Culture jokes
The American salute starts with your hand facing flat towards the ground on your head.
The British salute starts with your hand against your head just like the American salute.
The French salute starts with your hands in the air.
The Saudi salute starts with you being bent over with a camel tongue in your ass.
What do you call a fat Chinese man?
A double chinkey.
What is the biggest disrespect to send a box of tea bags to Africa?
Why do Chinese people hate Christmas? Because they make the toys.
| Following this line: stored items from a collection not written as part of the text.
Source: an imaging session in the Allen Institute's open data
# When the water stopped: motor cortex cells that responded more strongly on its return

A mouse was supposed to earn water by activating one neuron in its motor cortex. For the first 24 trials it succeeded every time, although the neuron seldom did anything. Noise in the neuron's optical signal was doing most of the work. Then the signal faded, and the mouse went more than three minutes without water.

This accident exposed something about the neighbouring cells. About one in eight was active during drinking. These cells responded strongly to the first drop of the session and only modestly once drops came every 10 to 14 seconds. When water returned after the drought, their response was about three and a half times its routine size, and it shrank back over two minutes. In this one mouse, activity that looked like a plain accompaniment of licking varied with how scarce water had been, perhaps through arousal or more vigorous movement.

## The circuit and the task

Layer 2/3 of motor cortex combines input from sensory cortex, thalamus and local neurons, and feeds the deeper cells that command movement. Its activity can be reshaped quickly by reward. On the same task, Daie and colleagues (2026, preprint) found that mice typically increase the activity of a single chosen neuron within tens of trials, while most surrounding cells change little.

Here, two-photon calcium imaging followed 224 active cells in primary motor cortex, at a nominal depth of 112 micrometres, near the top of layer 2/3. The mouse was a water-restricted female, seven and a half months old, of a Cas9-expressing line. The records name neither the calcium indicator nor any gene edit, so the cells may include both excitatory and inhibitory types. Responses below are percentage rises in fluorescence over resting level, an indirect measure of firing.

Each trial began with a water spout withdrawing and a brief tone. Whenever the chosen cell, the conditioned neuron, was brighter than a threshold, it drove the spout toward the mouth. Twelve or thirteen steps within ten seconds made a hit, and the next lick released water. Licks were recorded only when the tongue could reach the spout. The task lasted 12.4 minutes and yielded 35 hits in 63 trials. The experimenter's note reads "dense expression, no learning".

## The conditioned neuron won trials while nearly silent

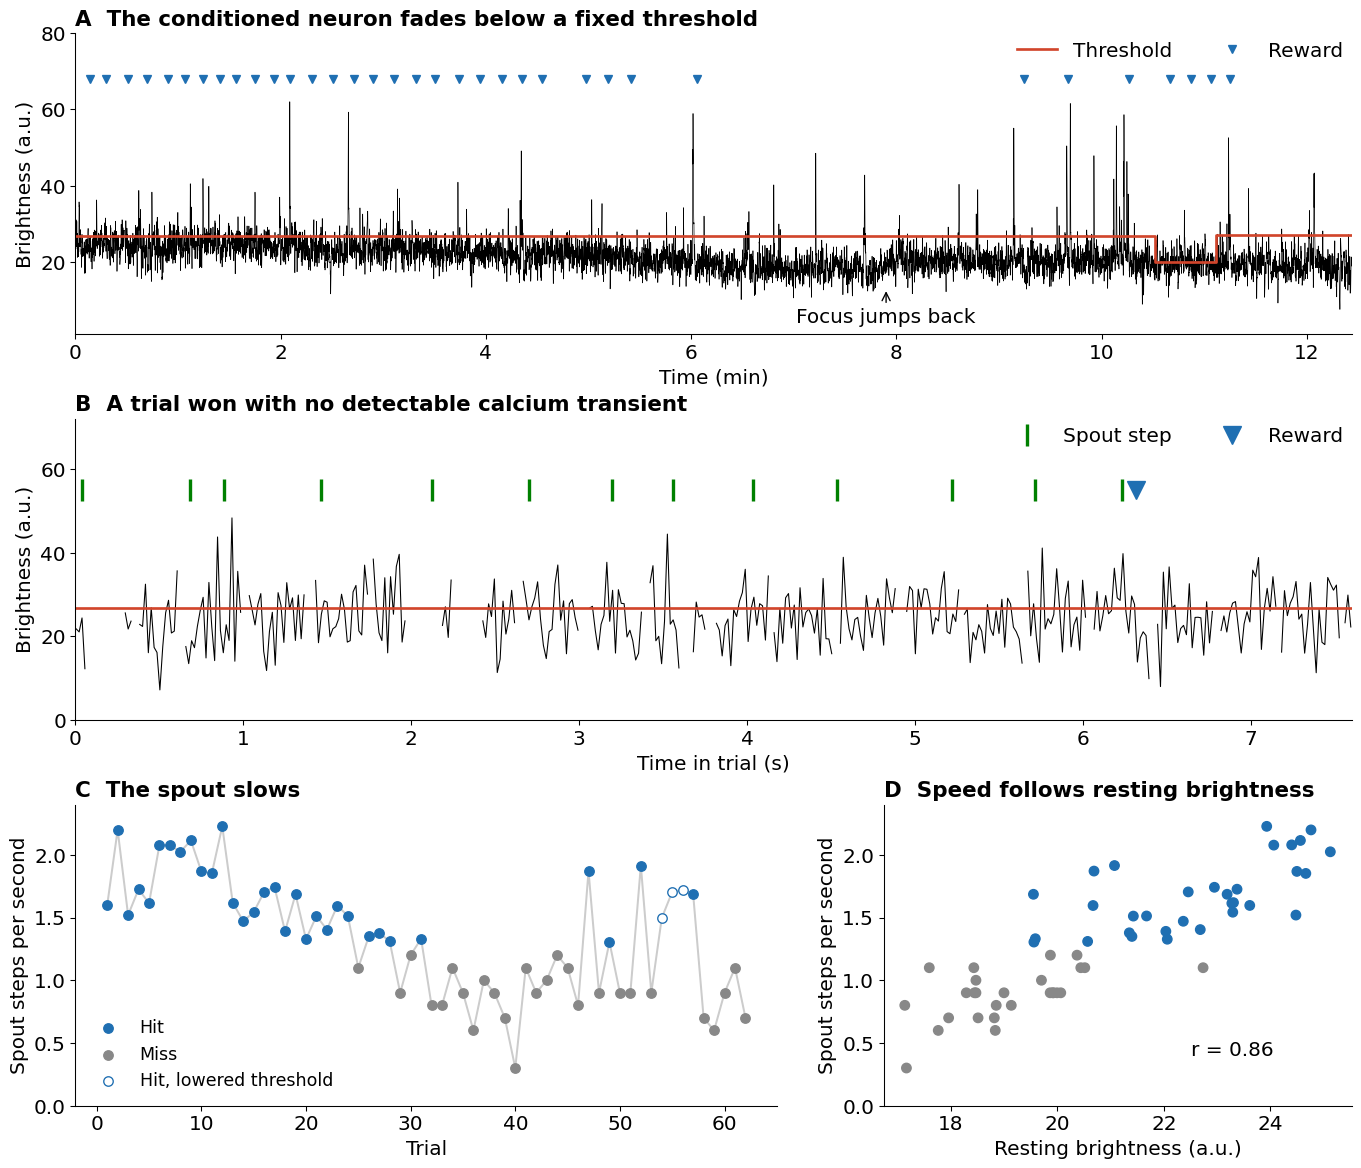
The conditioned neuron produced 57 detectable calcium transients during the task, each lasting a few tenths of a second (panel A). Yet 19 of the 35 hits contained none, including 15 of the first 24. Panel B shows one such trial, with gaps where the control computer skipped frames. The spout advances steadily while the signal merely flickers.

As is standard in this task, the threshold had been set at the cell's median brightness during an earlier rest period. For a cell that is usually silent, that is the middle of its measurement noise. In the first twelve trials, 35% of the frames between transients crossed the threshold. The flicker was almost uncorrelated from one frame to the next, as expected of photon noise, although isolated spikes could be hidden in it.

Real firing did help, but little. The moments around transients made up 7% of trial time and held 12% of the spout's steps. A transient added, on average, less than one step to a journey of twelve or thirteen.

The drought had a mainly optical cause too. By trials 32 to 40 the cell's resting brightness had fallen 26% from its level in the first twelve trials, and only 8% of quiet frames crossed the threshold. The spout slowed from 1.9 to 0.8 steps per second (panel C), and trials 32 to 46 all failed. Spout speed followed resting brightness with a correlation of 0.86 (panel D), or 0.70 with the steady trend over time removed. A change of settings near the third minute also weakened the drive to the spout by about a seventh.

Two processes dimmed the cell. The tissue drifted in depth, and the background of the whole field faded, possibly through bleaching, by 7% at the time of the drought and 23% by the end. Near the eighth minute the focus jumped back, probably because the experimenter reset it. At that point 42% of cells dimmed and 27% brightened by more than a tenth. The pattern matched how the cells flickered at heartbeat frequency (correlation 0.78), which marks it as movement in depth and not a change of brain state. The threshold was later lowered, apparently for trials 54 to 56, and all three were hits.

## Its firing showed no convincing learning

The conditioned neuron produced 3.3 transients per minute in the first half of the task and 5.8 in the second. That increase ranked among the top 16 of the 224 cells, and the median cell stayed at 2.1 per minute. Three of the last seven hits came on trials with two or more transients. This is the evidence in favour of learning.

Against it, the increase was borderline: a change that large, up or down, arose in about one in ten random reorderings of the trials. The cell had been more active still during the two-minute rest before the task, at 7.8 transients per minute. It did not respond to trial onset, and it was about equally active on hits and misses, at 4.8 and 4.3 per minute.

A likely reason is that the circuit had little to learn from. Reinforcement can strengthen a pattern of activity only if reward depends on that pattern. Early rewards arrived whether or not the cell fired, and during the drought its transients were too few to earn any.

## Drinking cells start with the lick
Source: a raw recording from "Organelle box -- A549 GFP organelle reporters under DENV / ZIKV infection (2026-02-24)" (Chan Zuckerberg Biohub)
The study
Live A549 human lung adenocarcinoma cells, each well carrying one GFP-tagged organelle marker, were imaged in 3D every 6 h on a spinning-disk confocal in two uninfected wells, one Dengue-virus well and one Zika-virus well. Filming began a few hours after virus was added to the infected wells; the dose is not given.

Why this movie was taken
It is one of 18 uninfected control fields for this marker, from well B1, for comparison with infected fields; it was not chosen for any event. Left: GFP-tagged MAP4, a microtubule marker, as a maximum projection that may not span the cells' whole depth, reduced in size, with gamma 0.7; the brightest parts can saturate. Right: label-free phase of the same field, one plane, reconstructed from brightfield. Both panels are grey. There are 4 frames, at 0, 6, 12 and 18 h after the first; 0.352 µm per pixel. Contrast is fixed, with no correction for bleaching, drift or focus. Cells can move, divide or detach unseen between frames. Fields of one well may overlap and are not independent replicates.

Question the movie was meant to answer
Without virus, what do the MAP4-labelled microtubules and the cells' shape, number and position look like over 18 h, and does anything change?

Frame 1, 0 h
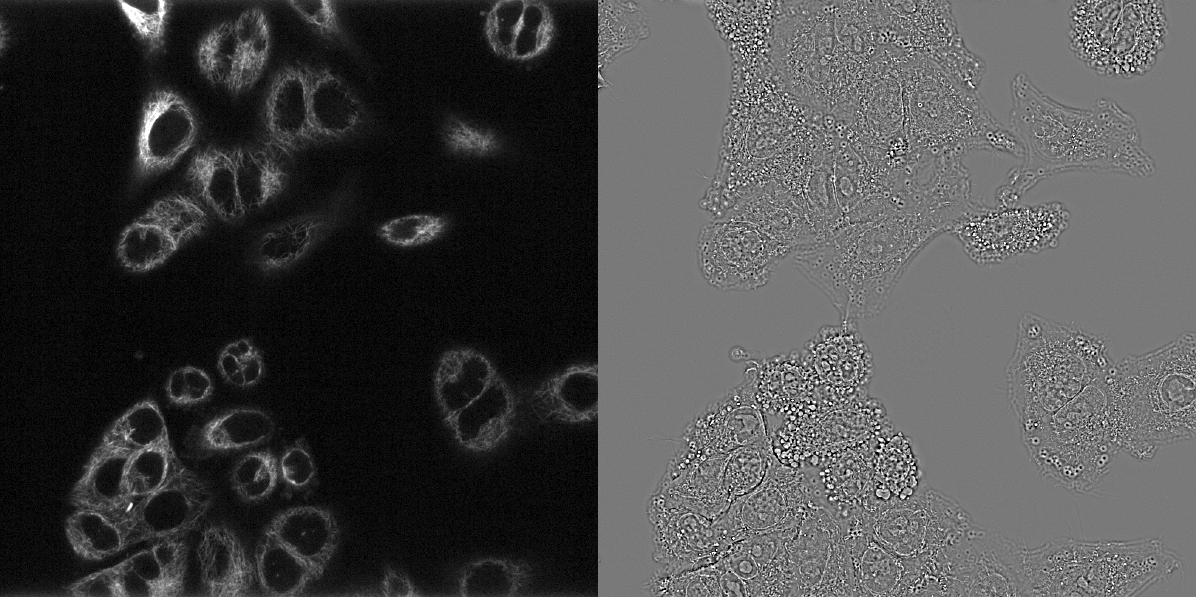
These A549 cells are lung carcinoma cells that grow as loosely cohesive epithelial islands, crawl, and in culture typically divide about once a day. MAP4 binds along the microtubule lattice and favours its assembly, and in other cells the mitotic kinase CDK1-cyclin B phosphorylates MAP4, which weakens that binding (reviewed in PMC7479186). GFP-MAP4 therefore reports microtubule organisation, though signal strength also depends on how much tagged protein each cell makes. This uninfected well sets the baseline: any change over 18 h comes from growth, crowding or imaging, not from virus.

At the start, most cells are in interphase. Their microtubules form basket-like meshes around unlabelled nuclei, with separate filaments fraying into the cytoplasm, and I see no clear spindle. Several nuclei sit in pairs divided by a thin microtubule-rich partition. In the clearest pairs phase shows a cell border along it, so these are two apposed cells, perhaps sisters, rather than one binucleate cell; other pairs stay ambiguous. One small cell's dark interior is split into several compartments, perhaps a lobed or fragmented nucleus. A short, intense rod in the lower island might be a midbody left from division.

Phase shows two islands joined only by a thin process, with spread cells around open substrate; cells cover about 54% of the field. Compact, highly granular cells cluster at the lower island's tip, possibly stressed. Thin lamellae extend well beyond the labelled mesh; the projection may miss their microtubules, so their darkness does not show absence.

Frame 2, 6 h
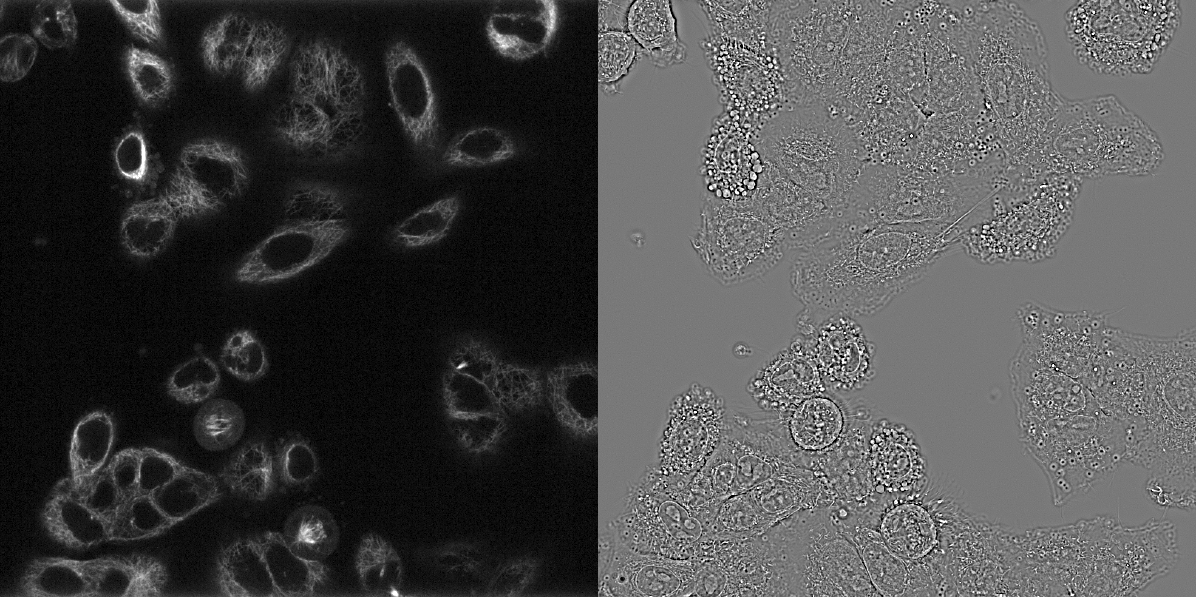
This uninfected culture is cycling. Two cells in the lower island have rounded up to about 18 µm across, one ringed by fine fibres that probably keep it anchored. Each has replaced its interphase basket with a compact spindle in an even GFP-MAP4 haze that no longer spares a nucleus. This fits nuclear envelope breakdown, with freed tubulin building the spindle and much MAP4 released into the cytosol, probably by mitotic phosphorylation. Phase shows a column of dense material across each spindle's middle, as expected if chromosomes are at or near the metaphase plate.

Other divisions probably finished unseen since 0 h. Where two right-hand cells lay there are now four nuclei with interphase meshes, and an intense rod marks the border between two of them, probably a midbody; a similar rod shows at the lower edge, and the earlier rod is gone. Two rounded cells with partial meshes also touch in the upper corner, perhaps new daughters.

Elsewhere cells have spread, covering about 65% of the field, and one is now elongated with microtubules along its axis. At the upper island's edge, a compact, strongly labelled cell is studded with globules. They contain faint GFP-MAP4, so they are probably cytoplasm-filled blebs rather than storage vesicles. Blebbing accompanies spreading, migration and cytokinesis as well as apoptosis (PMC6391022), so it need not mean death; this may be the bright cell seen earlier, contracted. The multi-compartment cell survives, so that shape is not a brief terminal stage.

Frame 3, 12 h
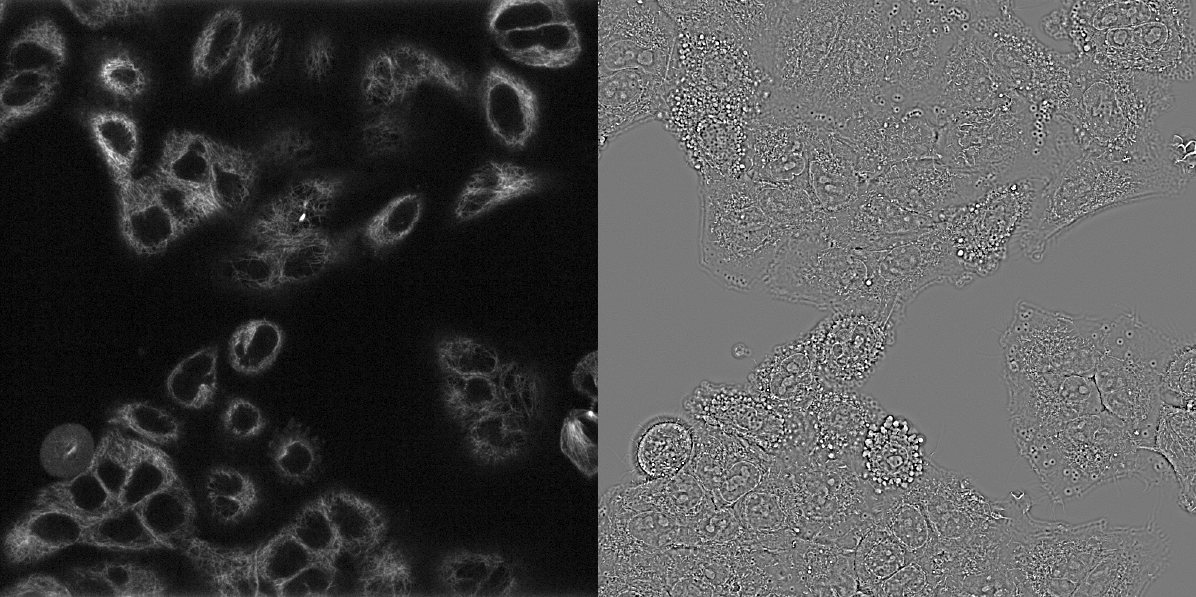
The culture keeps cycling, and a late cytokinesis is now caught. At the right edge two cells that have not fully spread meet at a narrow waist holding an intense MAP4 spot, probably the midbody, cut by the field border. Both already carry interphase-like microtubules, strongly bundled in one, so the array returns before the bridge is cut. Another cell has entered mitosis at the lower island's edge, round in phase, with a short spindle in MAP4 haze.

Both cells that were in mitosis at 6 h are no longer rounded, and cells with interphase meshes occupy their places. The simplest reading is that the spindles disassembled and daughters respread, although six-hour gaps hide the divisions. The four right-hand cells persist as flattened interphase cells, their rod gone as expected of a transient midbody. Where the elongated cell lay, two adjoining nuclei sit in a looser mesh, possibly its daughters; an intense rod nearby could be another midbody.

Cells have also spread and migrated until about 74% of the field is covered, so the upper island now meets the corner cells and its link to the lower one has broadened. The blebbing cell at the upper island's edge probably survived, as a less globular cell nearby has an ordinary mesh. In the lower island another compact cell is ringed by globules that also hold faint MAP4, yet keeps its perinuclear basket, so blebbing here does not by itself indicate death.

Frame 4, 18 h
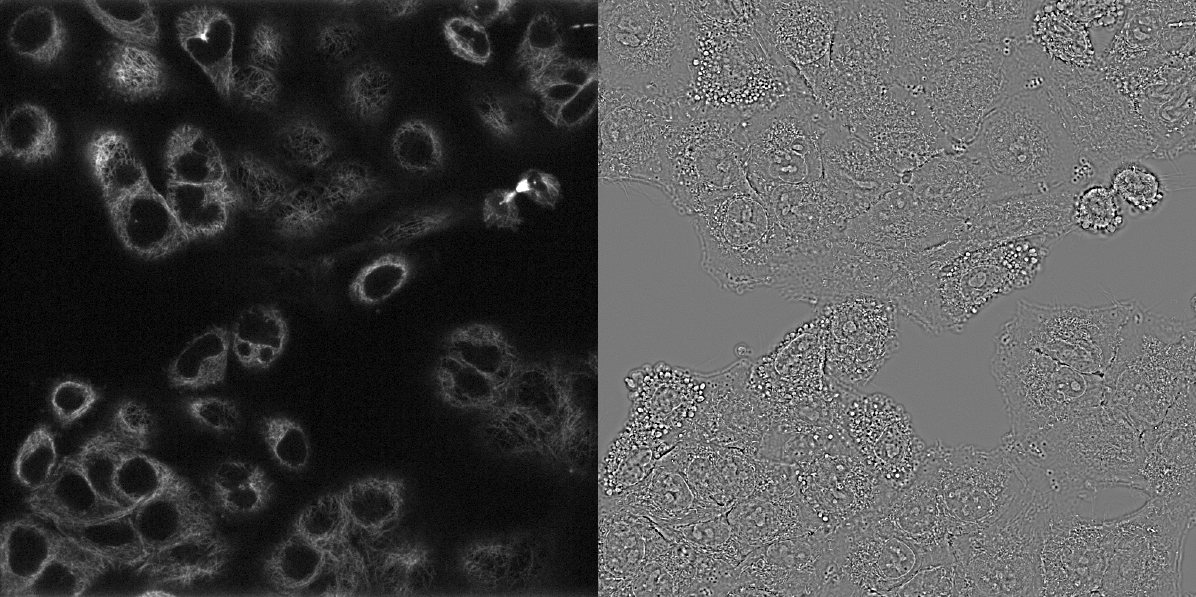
The uninfected culture is still dividing. At the upper island's right edge, two small rounded cells lie side by side, joined by an intense MAP4-labelled bridge. This fits late telophase, when central-spindle microtubules are compacted by the closing furrow into the midbody (known in other cells, PMC4821246). Microtubule meshes are already visible in both daughters, though they have not respread and their surfaces are studded with globules. A second probable midbody lies in the upper corner, where two thin, intense segments line up end to end with a narrow dark gap, as expected of midbody arms. Both support reading earlier intense rods as midbodies, including the central one, now gone.

The rounded mitotic cell from 12 h is gone. Two compact, granular cells with interphase baskets lie near its place, possibly its daughters, though a granular neighbour already stood beside it. The bleb-covered cell in the lower island has probably survived, as a flatter granular cell with an intact basket lies there.

Cells have spread over about 83% of the field, and the right-hand group joins the lower island, leaving a small gap. Some nuclei are indented or compartmented by microtubule-rich clefts, so irregular nuclear outlines occur without virus; in one heart-shaped nucleus microtubules converge on an intense focus in the notch, probably the centrosome. Overall, division, spreading and crowding changed this field over 18 h, without general microtubule loss.

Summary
Uninfected A549 cells remodel their microtubules as they divide, crawl and spread. In interphase, GFP-MAP4 binds a mesh surrounding the nucleus. At mitosis the mesh gives way to a spindle, and much MAP4 enters the cytosol, probably through mitotic phosphorylation known from other cells (PMC7479186).

At 0 h most labelled cells had interphase meshes, and two islands were joined only by a thin process. By 6 h two cells in the lower island had rounded up with spindles, probably near metaphase, in MAP4 haze, and two right-hand cells had been replaced by four nuclei with a midbody-like rod between two of them. At 12 h interphase cells occupied the former mitotic sites, another cell had rounded, and a pair at the right edge was joined by a probable midbody. At 18 h two small daughters beside the upper island shared an intense bridge, the clearest cytokinesis, and another probable midbody lay in the upper corner. Bridged daughters at 12 and 18 h already had meshes. Cell cover rose from about 54 to 65, 74 and 83% of the field. Compact granular or blebbing cells persisted with intact microtubules.

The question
Partly answered. Without virus, interphase meshes persist in all four frames with no general loss or collapse, although individual cells change shape and array. Division is seen or implied in every interval, and spreading and crowding progressively close the gaps. Nuclei counted by eye rose from roughly 40 to 60; this is approximate, since nuclei overlap or are weakly labelled, and cells crossing the field edges add an unknown share. Six-hour gaps hide most divisions and any deaths. Meshes in the upper island look dimmer at 12 and 18 h, but total GFP above background did not fall, so spreading, expression or focus may explain this better than bleaching. One field sets no normal range and cannot show a viral effect.

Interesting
1. Microtubule-rich clefts indent or partition several nuclei, notably in a small cell at the lower island's tip at 0 h and a similar cell there at later times. These may be lobed nuclei, micronuclei or multinucleate cells. The clefts are clear; their cause and that cell's continuity are uncertain. DNA and lamin labels with faster 3D imaging would distinguish these, and brief nocodazole would test whether microtubules maintain the clefts.

2. Some compact granular cells are probably blebbing. Their globules coincide with faint GFP-MAP4, as expected of cytoplasm-filled blebs but not of lipid droplets or lamellar bodies, which A549 cells form mainly in long, slow-growing culture (PMC5085087). I am moderately confident for the clearest cells at 6, 12 and 18 h; another granular cell at 0 h showed no such match, so it may be storing lipid. Likely daughters are also globular, so blebbing may accompany respreading after division. Membrane and lipid dyes, a death reporter and minute-scale tracking would test this.

3. Daughters regain meshes while still rounded and bridged, suggesting MAP4 rebinds before respreading. I am moderately confident of the order, seen in one clear pair and one cut by the field edge. Minute-scale imaging with a tubulin label, and a phosphorylation-resistant MAP4, would test whether dephosphorylation sets the timing.

What do you call an Asian telephone?
Ling Ling.
Memes
What tree is every emo kid trying to find?
The hanging tree.
Do not be racist; be like Mario. He's an Italian plumber, who was made by the Japanese, speaks English, looks like a Mexican, jumps like a black man, and grabs coins like a Jew!
What do you call a disabled Arab?
Artoo-Detoo (R2-D2).
What's the difference between a black and a white fairy tale? White begins, "Once upon a time..." Black begins, "Y'all mutherfuckers ain't gonna believe dis shit."
Satanism is such an ugly word. I prefer the term, "red skin appreciation."
POV there’s a school shooting.
American: First time, European?
European: Yeah, you American?
American: No, not my first time.
Q: Why aren't there any Walmarts in Afghanistan?
A: Because there's a Target on every corner.
What’s the best part about fucking an emo chick?... she's limited edition.
What do you call the wife of a hippie? A Mississippi.
What do you call an LGBTQ person getting grilled? LGBBQ.
What do you call a rich Chinese person? Cha-ching!
Ask Siri what rich North Koreans are there.
Siri: "I could not find anything for this question."
What's a Mexican's favorite insect? A grasshopper.
What is the difference between a Mexican maid and a Jewish maid?
One of them won’t clean the oven.
What does the + sign stand for in LGBTQ+?
It’s the premium version of gay.
I love all races, even the bad ones.